Abstract

While outcomes of intra-atrial re-entrant tachycardia (IART) catheter ablation have considerably improved in adult congenital heart disease (ACHD), recurrences remain common with different circuits frequently encountered. We aimed to assess the value of programmed atrial stimulation after successful clinical IART catheter ablation in ACHD patients. Retrospective study including all ACHD patients undergoing IART catheter ablation in a large tertiary centre. After successful catheter ablation of the clinical arrhythmia, survival free from arrhythmia recurrence was analysed according to whether all inducible IART were targeted. From 2004 to 2020, 238 IART catheter ablations were performed (mean age 44.1 ± 15.0 years, 61.3% males). Acute procedural success of clinical arrhythmia was achieved in 208 (87.4%) procedures. Among 122 (58.7%) patients with programmed atrial stimulation, at least one other IART was induced in 61 (50%) patients.
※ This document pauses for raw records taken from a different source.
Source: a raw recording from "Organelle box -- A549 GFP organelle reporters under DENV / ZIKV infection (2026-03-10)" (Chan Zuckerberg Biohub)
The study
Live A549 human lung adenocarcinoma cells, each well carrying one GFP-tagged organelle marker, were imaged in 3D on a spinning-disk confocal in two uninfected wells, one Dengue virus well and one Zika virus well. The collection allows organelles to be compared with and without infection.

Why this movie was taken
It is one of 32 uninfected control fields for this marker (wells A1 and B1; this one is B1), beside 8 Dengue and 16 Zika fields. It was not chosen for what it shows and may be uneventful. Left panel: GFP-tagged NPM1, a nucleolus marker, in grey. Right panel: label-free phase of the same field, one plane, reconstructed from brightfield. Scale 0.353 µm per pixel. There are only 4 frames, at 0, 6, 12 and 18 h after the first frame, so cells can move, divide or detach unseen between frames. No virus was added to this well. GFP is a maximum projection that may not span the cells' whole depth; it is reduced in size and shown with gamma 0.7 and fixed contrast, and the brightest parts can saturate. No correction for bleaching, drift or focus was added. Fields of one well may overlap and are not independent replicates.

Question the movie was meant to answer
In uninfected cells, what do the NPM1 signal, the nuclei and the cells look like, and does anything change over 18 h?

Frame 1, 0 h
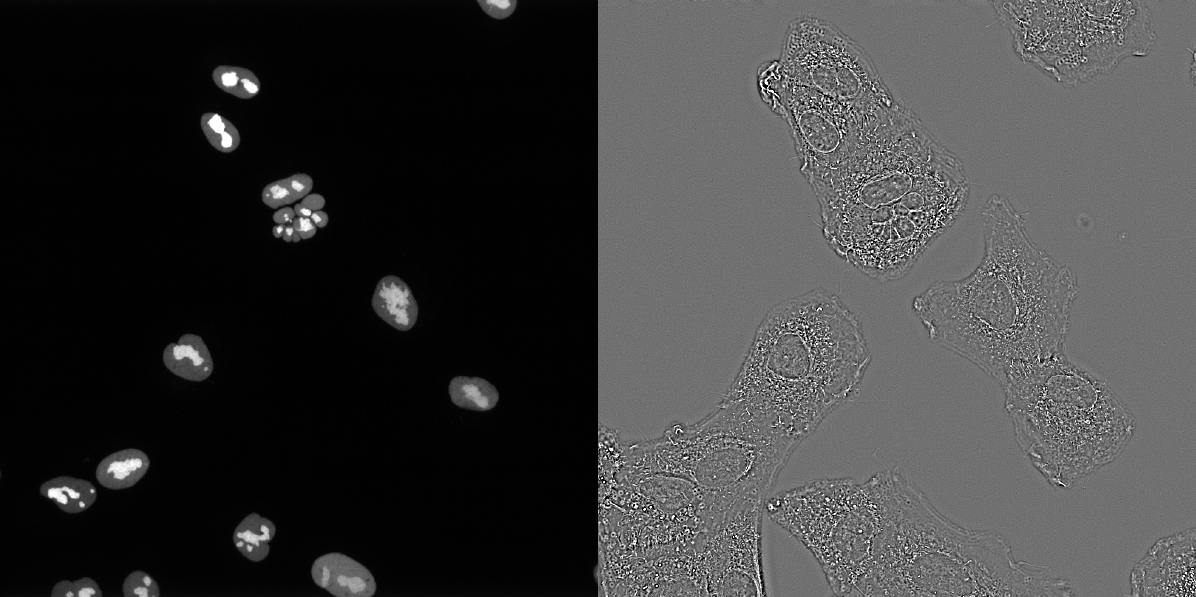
These A549 lung carcinoma cells are making ribosomes in their nucleoli, and GFP-NPM1 marks where. From other work, nucleoli assemble around ribosomal DNA transcribed by RNA polymerase I. NPM1 helps form their outer, liquid-like granular component, where ribosomal subunits mature, and exchanges with a dilute nucleoplasmic pool. Nucleolar stress or mitosis can release it. This virus-free well shows how much nucleoli and nuclei vary without infection, the baseline for the Dengue and Zika wells.

All the nuclei in view look interphase: NPM1 is concentrated in nucleoli over a dimmer nucleoplasm, with none spread through a rounded mitotic cell. Nucleoli range from one large, ragged-edged mass to a main body with two or more smaller satellites, probably reflecting fusion and differing ribosomal activity. Some nuclei are deeply notched rather than oval. Brightness also differs between cells, perhaps through unequal tagged-protein levels. The cells are flat and spread, in small groups with open space around them.

One nucleus is split into a cluster of unequal lobes or micronuclei beside an intact oval nucleus. Most pieces hold NPM1 foci, but one larger piece has none evident, perhaps because it lacks active ribosomal DNA. An earlier faulty mitosis is the likely cause. Apoptosis fits less well, since the surrounding cytoplasm remains spread and the nucleoli persist, though one frame cannot exclude it.

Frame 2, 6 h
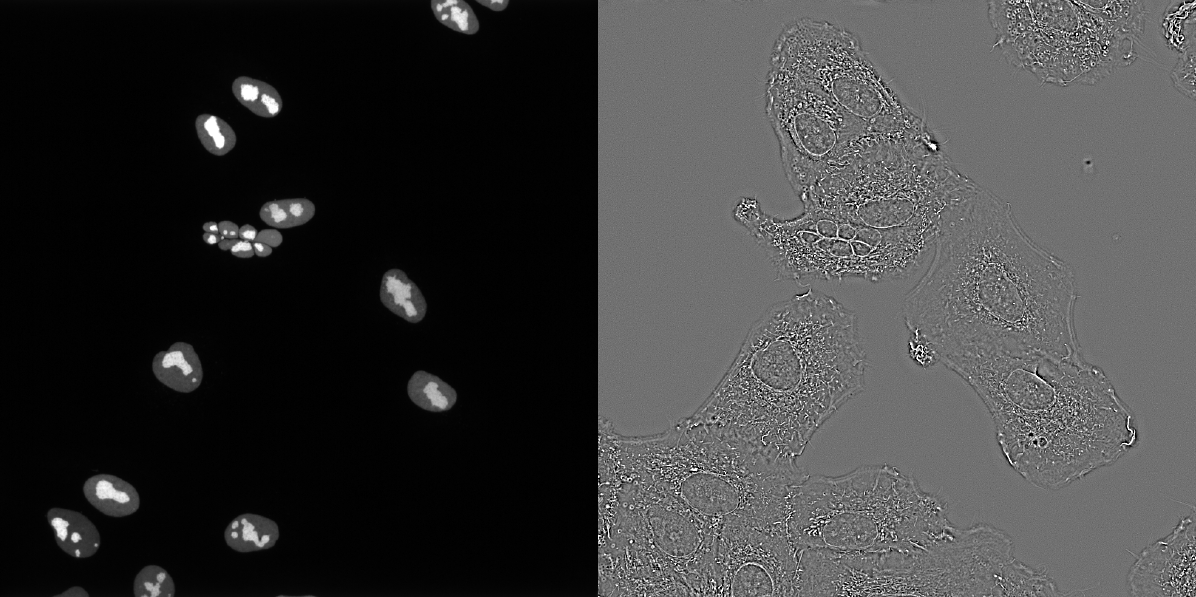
The fragmented nucleus belongs to a cell that is still alive and remodelling, which weakens apoptosis further. Its lobes have rearranged from a compact cluster into an elongated double row as the cytoplasm around them extended a blunt protrusion away from the neighbouring intact nucleus. Cytoskeletal forces probably repositioned the lobes during this shape change. Most pieces keep NPM1 foci, while the larger piece shows at most one tiny, faint focus, consistent with little or no active ribosomal DNA. Whether the intact nucleus shares this cytoplasm remains unclear.

Elsewhere, nucleoli largely keep their individual layouts: the indented nucleus retains its curved mass and small satellite, and NPM1 remains concentrated in nucleoli rather than released, giving no sign of nucleolar stress. One ragged nucleolus has become smoother and more compact, perhaps through coalescence or altered ribosomal activity, though nuclear rotation could contribute.

The cells remain motile: one on the right has spread to meet the upper group, and the two lower groups have closed the cleft that separated them. No mitosis is visible at this time point.

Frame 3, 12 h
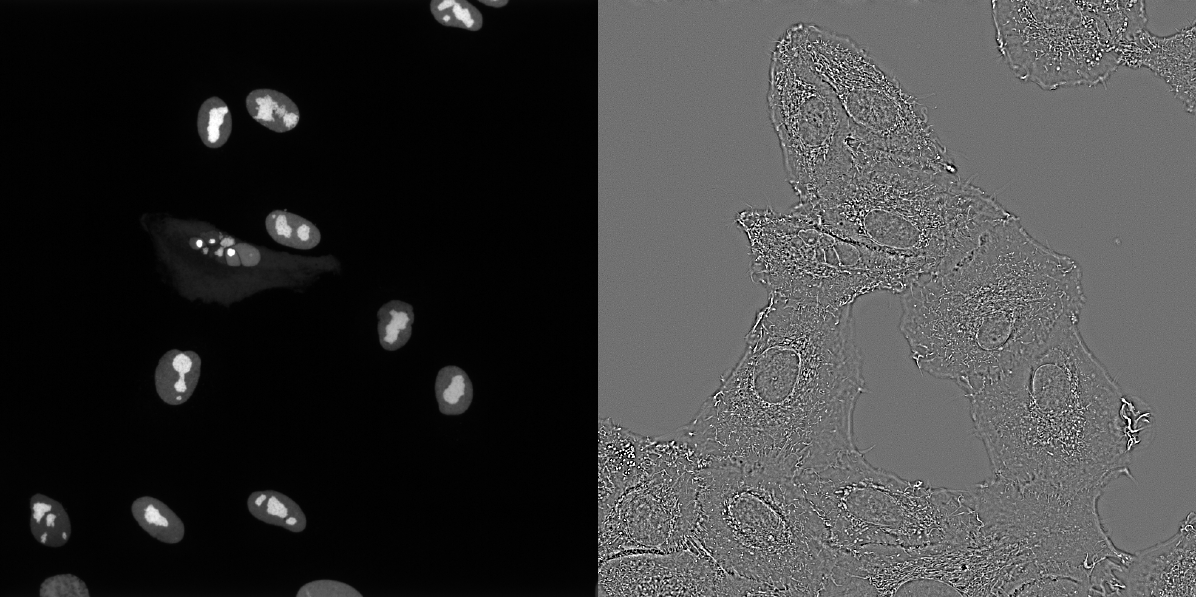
The cell with the fragmented nucleus has lost nuclear compartmentalisation: NPM1 now fills its cytoplasm out to the cell's tips, and several lobes have lost more than half of their nucleoplasmic signal. Envelope rupture is the likely cause; in other cells, micronuclei often rupture where the lamina has gaps, and the trigger is mostly unknown, though actomyosin compression may add to it in large ones [PMC8605325]. The large nucleolus-poor lobe and at least one neighbour still hold NPM1, so the lobes failed unequally. Several nucleoli have dimmed or shrunk, the largest at 6 h probably to a quarter of its area or less, as if they too released NPM1, while a few compact foci stay very bright and about the same size. The cell remains spread, and its cytoplasm and lobes together hold about as much NPM1 as the lobes did before, arguing against mitotic rounding or gross plasma-membrane rupture, though early death is possible.

The leak also settles an earlier doubt: the adjacent oval nucleus lies outside the NPM1-filled cytoplasm, so it almost certainly belongs to another cell.

At the lower edge, one partly visible nucleus has no nucleolus in view. Its NPM1 is mottled through the nucleoplasm while its cytoplasm stays dark, as expected of a cell entering mitosis, when nucleoli disassemble before the envelope opens. Prophase is therefore likely, although nucleoli could lie beyond the edge.

Elsewhere, NPM1 stays nucleolar. The indented nucleus's curved nucleolus has become a dumbbell, perhaps by liquid-like remodelling or nuclear rotation. Spreading cells now join the upper and lower groups around a gap.

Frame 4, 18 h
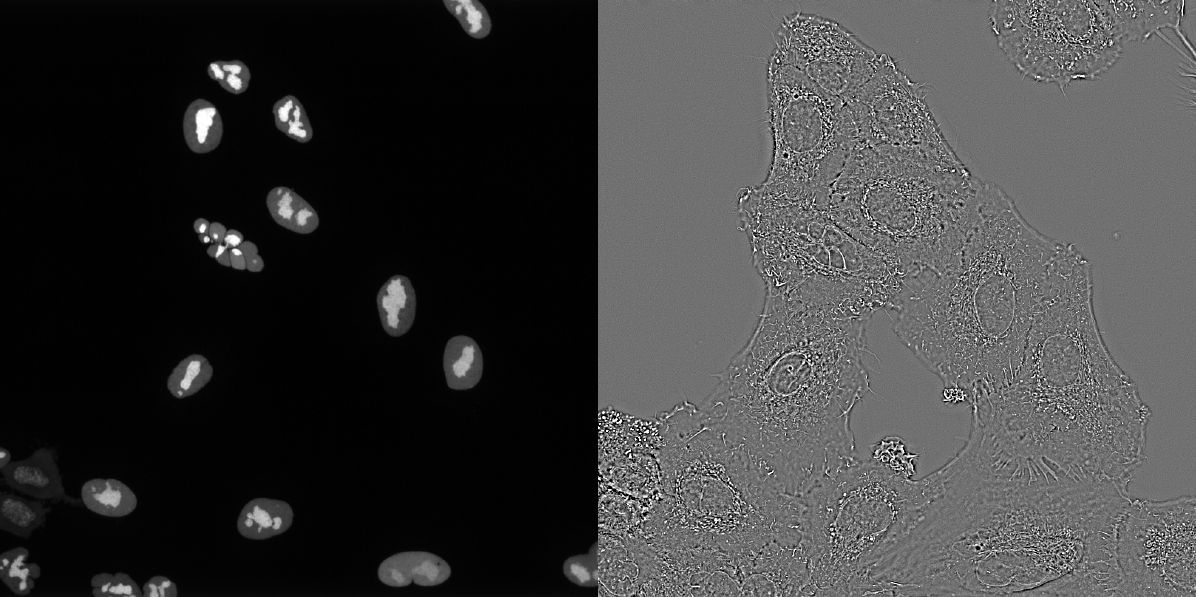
The cell with the fragmented nucleus has survived and recompartmentalised its NPM1: the cytoplasm is as dark as before the leak, and most lobes have refilled with nucleoplasmic signal. The nucleoli that had shrunk or dimmed are large and bright again, while the foci that stayed bright have hardly changed. This corrects my suggestion of early death and makes the nucleolar loss look reversible. Envelope resealing followed by nuclear import is the likely route; in other cells, BAF and ESCRT-III help repair ruptures [PMC8909658, PMC6465242], although micronuclei often stay ruptured through interphase [PMC8605325]. The nucleolus-poor lobe persists with only a small focus, arguing against division of this nucleus.

The upper group now has three cells instead of two. Two smaller nuclei with bright, branched nucleoli are probably daughters of the cell with the ragged nucleolus, which divided unseen.

At the lower left edge, two adjacent cells hold NPM1 in cytoplasm around dim, mottled nuclei. They are probably just completing mitosis, reimporting NPM1 and rebuilding nucleoli; paired cells in another uninfected field look the same, though stress remains possible. Nearby, two touching nuclei at the bottom edge, at least one deeply lobed, already have well-formed nucleoli. They may be daughters of the cell that looked prophase at 12 h. Control cells can therefore show cytoplasmic NPM1 without virus.

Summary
Nucleoli are phase-separated ribosome factories, and NPM1 helps form their granular component while exchanging with the nucleoplasm. NPM1 can shuttle to the cytoplasm, but an intact envelope and import keep most of it nuclear. In most A549 cells here NPM1 stays nucleolar over a dimmer nucleoplasm, while the nucleoli change shape between frames, probably by coalescence, altered ribosomal activity or nuclear rotation.

At 0 h one nucleus is already split into lobes or micronuclei, probably after a faulty mitosis. By 6 h its lobes have spread into a double row as the cell extends. At 12 h NPM1 fills its cytoplasm, several lobes are depleted and some nucleoli have shrunk or dimmed, probably after envelope rupture; the cell as a whole keeps about the same amount of NPM1. By 18 h NPM1 is nuclear again and those nucleoli have regrown, so the cell recovered, presumably by resealing and import.

Cells spread and joined neighbours around a gap. At 12 h a nucleus at the lower edge looks prophase, with mottled NPM1 and no nucleolus in view. By 18 h the upper group has gained a nucleus, probably through an unseen division, and two lower-left cells show cytoplasmic NPM1.

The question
Partly answered. In this control field most nuclei are smooth ovals, some indented or lobed, with one to several compact, ragged or branched nucleoli whose brightness differs between cells (all frames). Cells are flat, motile and increasingly joined (6–18 h). Most keep nucleolar NPM1 throughout, with no field-wide release. The exceptions are the lobed nucleus, which leaks at 12 h and recovers by 18 h, the mottled nucleus at 12 h, and the lower-left pair at 18 h. Cytoplasmic NPM1 therefore does not by itself indicate infection. Six-hour gaps hide divisions and the timing of the leak, and one field cannot give frequencies. Small brightness trends are unreliable with uncorrected focus and bleaching.

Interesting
1. Reversible leakage from the lobed nucleus. Loss and regain of compartmentalisation is clear; rupture and repair are inferred, with moderate confidence. Image every few minutes with an NLS reporter, cGAS and BAF or CHMP4B, then deplete the repair factors.

2. Lobes differ within one cytoplasm. The large lobe, with at most a small focus, kept most of its nucleoplasmic NPM1 at 12 h while several others lost more than half. Lobes may differ in ribosomal DNA content and envelope strength; in other cells larger micronuclei carry more lamin B1, but this only partly predicts stability [PMC8605325]. The difference is clear, but the cause is speculative. Combine rDNA FISH, UBF, lamin B1 and nascent-RNA labelling, followed back to the live cell.

3. Paired cells with cytoplasmic NPM1 and dim, mottled nuclei at 18 h. They are probably daughters rebuilding nuclei and nucleoli after mitosis; similar pairs occur in another uninfected field. Their parent cannot be assigned: the nearby cell with several nucleoli at 12 h or a cell beyond the edge are both possible. Moderate confidence, since no division was seen and stress could look similar. Faster imaging with a histone marker, plus stress and death markers, would separate these.

All inducible IART were ablated in 54 (88.5%) patients whereas 7 (11.5%) patients had at least one non-targeted inducible IART. Patients with non-targeted inducible IART had a higher risk of atrial arrhythmia recurrence compared to inducible patients with ablation of all IART (HR = 5.7, 95% CI: 1.7–18.4), with 12-month survival rates of 22.9% and 77.7%, respectively. Inducible patients with successful ablation of all IART had a similar risk of atrial arrhythmia recurrence compared to non-inducible patients (HR = 0.6, 95% CI: 0.3–1.3) ( Fig. 1 ). Our findings suggest that final programmed atrial stimulation is associated with improved outcomes in ACHD patients referred for IART ablation when all inducible IART are targeted and successfully ablated.